**Supplied records:**
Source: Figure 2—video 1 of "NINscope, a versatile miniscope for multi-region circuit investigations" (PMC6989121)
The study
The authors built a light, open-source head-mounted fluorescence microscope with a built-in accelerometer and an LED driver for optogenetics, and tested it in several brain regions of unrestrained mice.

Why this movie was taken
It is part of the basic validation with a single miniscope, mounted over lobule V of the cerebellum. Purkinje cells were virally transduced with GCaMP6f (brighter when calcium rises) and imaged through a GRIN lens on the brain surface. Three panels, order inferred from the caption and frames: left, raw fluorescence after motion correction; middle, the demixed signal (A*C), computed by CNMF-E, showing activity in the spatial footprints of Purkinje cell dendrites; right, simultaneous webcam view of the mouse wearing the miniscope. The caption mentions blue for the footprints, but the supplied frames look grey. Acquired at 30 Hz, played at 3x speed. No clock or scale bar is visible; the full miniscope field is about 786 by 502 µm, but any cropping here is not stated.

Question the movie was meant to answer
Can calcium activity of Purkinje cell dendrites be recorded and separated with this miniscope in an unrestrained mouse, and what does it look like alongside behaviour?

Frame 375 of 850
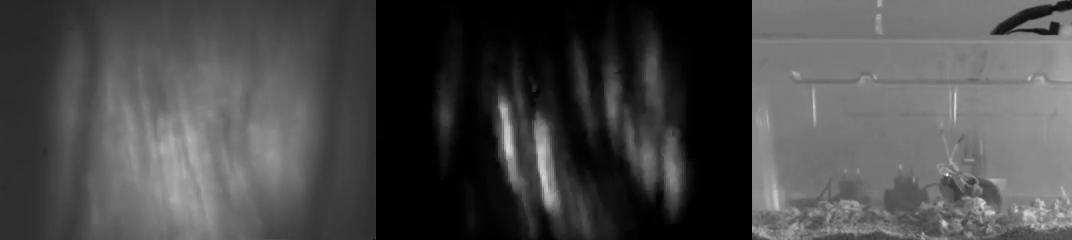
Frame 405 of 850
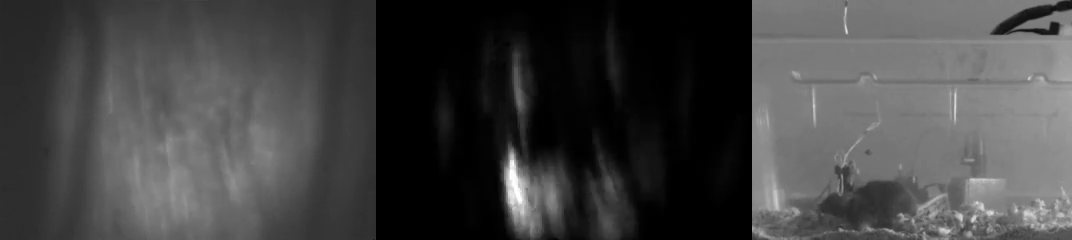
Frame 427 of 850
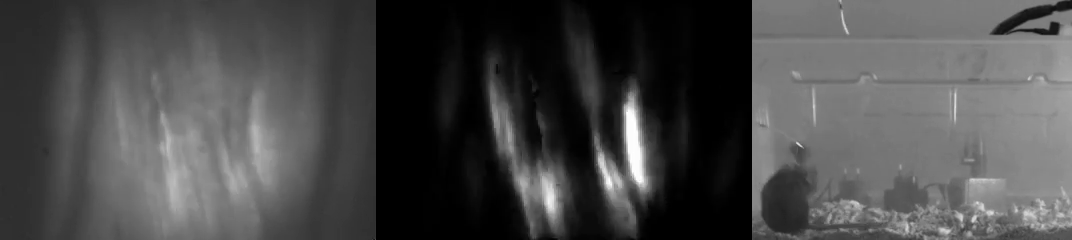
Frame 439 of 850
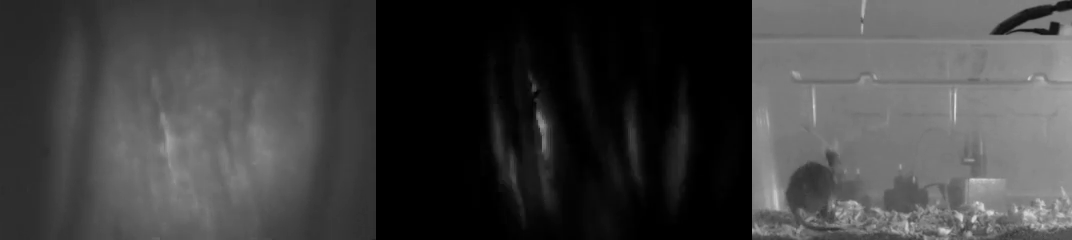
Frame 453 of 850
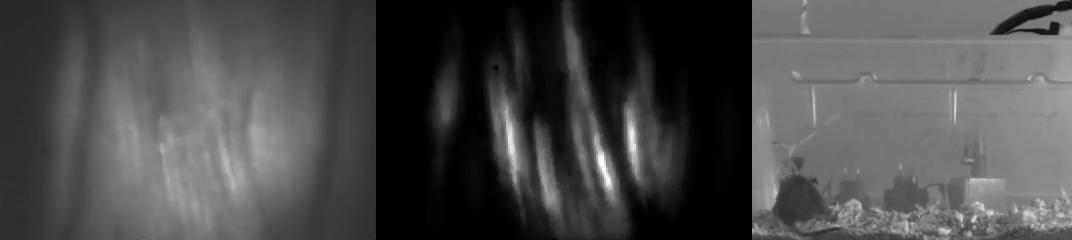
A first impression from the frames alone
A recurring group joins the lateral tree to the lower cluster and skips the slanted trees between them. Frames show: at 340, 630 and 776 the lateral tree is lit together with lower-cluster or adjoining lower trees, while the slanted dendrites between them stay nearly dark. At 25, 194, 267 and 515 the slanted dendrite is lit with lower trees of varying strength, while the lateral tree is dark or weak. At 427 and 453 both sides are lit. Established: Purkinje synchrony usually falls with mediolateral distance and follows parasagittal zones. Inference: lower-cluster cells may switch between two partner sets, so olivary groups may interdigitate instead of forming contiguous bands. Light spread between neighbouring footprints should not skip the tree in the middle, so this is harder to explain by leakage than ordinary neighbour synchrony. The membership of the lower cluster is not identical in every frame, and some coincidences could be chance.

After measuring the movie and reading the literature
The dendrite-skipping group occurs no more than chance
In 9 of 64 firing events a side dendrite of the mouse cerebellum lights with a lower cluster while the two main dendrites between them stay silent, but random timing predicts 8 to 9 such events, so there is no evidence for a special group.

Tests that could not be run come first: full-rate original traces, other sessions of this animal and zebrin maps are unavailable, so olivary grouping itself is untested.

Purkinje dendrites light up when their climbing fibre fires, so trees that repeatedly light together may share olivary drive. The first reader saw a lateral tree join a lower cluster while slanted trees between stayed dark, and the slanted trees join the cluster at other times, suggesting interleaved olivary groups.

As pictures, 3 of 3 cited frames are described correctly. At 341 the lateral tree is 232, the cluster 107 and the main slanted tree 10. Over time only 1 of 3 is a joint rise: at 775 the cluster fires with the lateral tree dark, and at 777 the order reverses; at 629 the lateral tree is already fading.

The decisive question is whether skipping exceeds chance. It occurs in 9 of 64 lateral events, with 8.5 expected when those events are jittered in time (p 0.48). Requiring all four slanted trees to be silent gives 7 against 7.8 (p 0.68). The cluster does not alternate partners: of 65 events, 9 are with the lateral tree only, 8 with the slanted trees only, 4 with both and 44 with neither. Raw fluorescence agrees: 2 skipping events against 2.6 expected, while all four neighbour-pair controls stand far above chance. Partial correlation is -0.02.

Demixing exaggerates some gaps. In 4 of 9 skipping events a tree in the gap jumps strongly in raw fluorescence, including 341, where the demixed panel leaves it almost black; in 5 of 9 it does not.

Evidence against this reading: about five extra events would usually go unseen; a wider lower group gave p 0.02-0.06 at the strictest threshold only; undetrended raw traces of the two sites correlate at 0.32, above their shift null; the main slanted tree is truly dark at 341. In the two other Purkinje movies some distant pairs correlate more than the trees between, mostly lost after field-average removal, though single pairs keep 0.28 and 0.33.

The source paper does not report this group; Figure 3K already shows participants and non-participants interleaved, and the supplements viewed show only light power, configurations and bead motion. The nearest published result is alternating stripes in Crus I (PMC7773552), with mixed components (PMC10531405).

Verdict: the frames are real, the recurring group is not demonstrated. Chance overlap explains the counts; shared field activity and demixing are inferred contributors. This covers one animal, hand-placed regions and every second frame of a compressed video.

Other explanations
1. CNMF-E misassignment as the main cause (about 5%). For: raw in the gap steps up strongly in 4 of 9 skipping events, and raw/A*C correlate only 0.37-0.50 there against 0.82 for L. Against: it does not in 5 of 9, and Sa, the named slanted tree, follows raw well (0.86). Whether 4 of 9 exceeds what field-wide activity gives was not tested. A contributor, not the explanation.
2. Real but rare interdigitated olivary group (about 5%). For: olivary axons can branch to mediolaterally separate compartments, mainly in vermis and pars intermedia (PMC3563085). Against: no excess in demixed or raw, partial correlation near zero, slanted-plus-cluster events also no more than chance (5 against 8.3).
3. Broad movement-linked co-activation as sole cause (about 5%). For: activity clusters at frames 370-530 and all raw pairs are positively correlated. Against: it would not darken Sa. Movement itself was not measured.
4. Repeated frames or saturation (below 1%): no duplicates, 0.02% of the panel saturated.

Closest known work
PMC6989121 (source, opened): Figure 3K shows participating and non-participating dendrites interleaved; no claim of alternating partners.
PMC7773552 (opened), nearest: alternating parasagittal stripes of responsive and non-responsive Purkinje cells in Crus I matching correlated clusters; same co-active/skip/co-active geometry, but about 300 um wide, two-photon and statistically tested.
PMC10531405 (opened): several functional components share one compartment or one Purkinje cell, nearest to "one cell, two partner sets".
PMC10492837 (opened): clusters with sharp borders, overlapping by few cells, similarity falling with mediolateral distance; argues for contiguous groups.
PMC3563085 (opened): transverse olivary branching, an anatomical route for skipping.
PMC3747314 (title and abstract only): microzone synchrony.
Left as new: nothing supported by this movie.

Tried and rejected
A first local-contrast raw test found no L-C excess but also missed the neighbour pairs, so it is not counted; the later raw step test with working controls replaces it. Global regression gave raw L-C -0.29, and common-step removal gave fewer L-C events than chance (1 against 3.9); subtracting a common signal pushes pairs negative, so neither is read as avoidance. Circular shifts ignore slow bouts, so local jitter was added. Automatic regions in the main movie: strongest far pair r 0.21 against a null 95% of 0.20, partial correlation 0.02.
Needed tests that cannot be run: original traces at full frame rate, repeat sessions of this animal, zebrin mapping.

==

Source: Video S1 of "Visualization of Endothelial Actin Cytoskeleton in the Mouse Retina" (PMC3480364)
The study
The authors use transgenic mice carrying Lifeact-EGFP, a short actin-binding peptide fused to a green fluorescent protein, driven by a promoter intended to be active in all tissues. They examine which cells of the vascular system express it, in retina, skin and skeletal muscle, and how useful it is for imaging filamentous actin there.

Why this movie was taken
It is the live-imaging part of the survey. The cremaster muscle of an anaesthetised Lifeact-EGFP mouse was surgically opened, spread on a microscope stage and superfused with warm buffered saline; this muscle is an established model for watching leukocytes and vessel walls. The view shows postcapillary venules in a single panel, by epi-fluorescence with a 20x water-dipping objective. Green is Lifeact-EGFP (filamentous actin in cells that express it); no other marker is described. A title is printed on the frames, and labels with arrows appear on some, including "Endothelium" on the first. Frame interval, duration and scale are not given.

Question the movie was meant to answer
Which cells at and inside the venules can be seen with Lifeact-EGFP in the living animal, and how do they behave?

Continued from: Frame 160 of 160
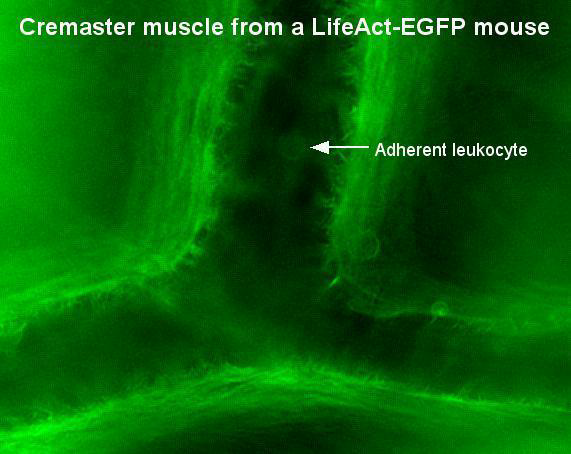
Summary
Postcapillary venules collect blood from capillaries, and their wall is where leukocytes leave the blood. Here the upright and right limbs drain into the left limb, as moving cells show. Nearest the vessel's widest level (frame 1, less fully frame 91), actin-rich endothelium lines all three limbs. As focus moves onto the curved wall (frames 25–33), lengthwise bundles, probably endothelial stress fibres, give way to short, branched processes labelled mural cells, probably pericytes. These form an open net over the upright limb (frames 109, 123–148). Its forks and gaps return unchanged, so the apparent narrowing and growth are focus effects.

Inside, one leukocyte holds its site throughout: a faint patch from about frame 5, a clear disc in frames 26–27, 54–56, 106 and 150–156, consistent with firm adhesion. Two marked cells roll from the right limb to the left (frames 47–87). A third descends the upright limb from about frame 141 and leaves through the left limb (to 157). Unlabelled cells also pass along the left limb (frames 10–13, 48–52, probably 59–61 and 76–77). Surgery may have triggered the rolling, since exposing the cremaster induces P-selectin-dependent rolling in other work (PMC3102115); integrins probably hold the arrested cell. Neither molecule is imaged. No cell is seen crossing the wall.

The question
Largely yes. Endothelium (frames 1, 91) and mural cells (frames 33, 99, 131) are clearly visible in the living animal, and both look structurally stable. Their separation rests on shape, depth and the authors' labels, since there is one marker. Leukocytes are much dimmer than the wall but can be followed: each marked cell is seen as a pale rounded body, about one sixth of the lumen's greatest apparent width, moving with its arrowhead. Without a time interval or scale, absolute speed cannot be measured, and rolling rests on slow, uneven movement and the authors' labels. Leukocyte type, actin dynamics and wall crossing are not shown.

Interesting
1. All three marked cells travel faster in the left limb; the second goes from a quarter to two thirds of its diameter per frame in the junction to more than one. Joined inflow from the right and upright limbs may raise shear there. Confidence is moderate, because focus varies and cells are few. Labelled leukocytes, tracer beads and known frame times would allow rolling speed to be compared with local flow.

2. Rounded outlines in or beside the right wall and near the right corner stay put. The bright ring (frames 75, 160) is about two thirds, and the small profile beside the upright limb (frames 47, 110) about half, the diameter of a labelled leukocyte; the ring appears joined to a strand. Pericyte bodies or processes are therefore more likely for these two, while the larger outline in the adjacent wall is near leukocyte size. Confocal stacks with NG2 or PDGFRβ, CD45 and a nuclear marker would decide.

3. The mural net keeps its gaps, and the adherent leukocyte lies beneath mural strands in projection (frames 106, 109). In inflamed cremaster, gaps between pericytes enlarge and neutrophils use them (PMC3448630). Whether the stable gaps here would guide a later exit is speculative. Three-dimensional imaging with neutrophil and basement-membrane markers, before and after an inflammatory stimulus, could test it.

* * *

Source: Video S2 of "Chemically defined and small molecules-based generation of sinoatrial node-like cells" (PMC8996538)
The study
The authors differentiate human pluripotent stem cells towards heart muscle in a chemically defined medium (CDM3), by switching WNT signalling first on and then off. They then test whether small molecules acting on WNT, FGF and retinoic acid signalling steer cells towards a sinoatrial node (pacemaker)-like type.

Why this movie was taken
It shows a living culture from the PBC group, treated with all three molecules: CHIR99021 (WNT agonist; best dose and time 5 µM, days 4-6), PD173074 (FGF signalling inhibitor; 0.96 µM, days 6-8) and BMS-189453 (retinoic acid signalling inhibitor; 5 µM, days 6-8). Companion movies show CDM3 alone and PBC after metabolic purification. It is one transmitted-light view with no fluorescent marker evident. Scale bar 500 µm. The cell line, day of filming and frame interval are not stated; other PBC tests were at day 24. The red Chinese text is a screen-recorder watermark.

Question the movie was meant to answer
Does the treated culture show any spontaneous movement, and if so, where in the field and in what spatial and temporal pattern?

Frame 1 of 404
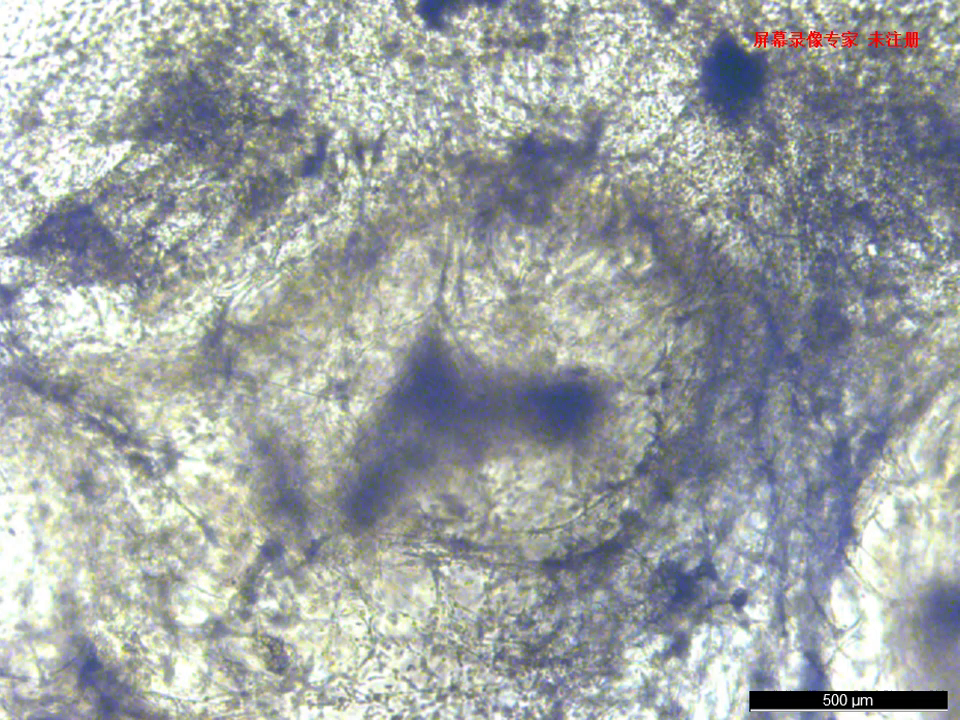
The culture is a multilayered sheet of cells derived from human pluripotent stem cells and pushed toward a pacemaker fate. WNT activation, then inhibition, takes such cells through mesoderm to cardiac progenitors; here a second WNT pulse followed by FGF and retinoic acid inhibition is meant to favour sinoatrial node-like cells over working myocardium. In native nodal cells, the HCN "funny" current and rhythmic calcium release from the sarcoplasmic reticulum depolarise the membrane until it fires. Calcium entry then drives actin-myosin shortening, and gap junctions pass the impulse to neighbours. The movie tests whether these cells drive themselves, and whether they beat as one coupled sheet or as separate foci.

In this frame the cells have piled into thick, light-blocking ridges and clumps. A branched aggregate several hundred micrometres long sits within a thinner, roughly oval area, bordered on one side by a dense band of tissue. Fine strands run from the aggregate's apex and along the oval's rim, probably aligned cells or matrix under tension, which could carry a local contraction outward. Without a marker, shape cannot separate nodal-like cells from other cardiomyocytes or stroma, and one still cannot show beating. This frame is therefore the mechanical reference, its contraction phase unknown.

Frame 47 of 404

**Problem to solve:**
Print nothing except the lines above from the one containing "Source: Figure 2—video" down to the one containing "Frame 453 of 850", both included, exactly as written and free of pictures.

**Response to this task:**
Source: Figure 2—video 1 of "NINscope, a versatile miniscope for multi-region circuit investigations" (PMC6989121)
The study
The authors built a light, open-source head-mounted fluorescence microscope with a built-in accelerometer and an LED driver for optogenetics, and tested it in several brain regions of unrestrained mice.

Why this movie was taken
It is part of the basic validation with a single miniscope, mounted over lobule V of the cerebellum. Purkinje cells were virally transduced with GCaMP6f (brighter when calcium rises) and imaged through a GRIN lens on the brain surface. Three panels, order inferred from the caption and frames: left, raw fluorescence after motion correction; middle, the demixed signal (A*C), computed by CNMF-E, showing activity in the spatial footprints of Purkinje cell dendrites; right, simultaneous webcam view of the mouse wearing the miniscope. The caption mentions blue for the footprints, but the supplied frames look grey. Acquired at 30 Hz, played at 3x speed. No clock or scale bar is visible; the full miniscope field is about 786 by 502 µm, but any cropping here is not stated.

Question the movie was meant to answer
Can calcium activity of Purkinje cell dendrites be recorded and separated with this miniscope in an unrestrained mouse, and what does it look like alongside behaviour?

Frame 375 of 850
Frame 405 of 850
Frame 427 of 850
Frame 439 of 850
Frame 453 of 850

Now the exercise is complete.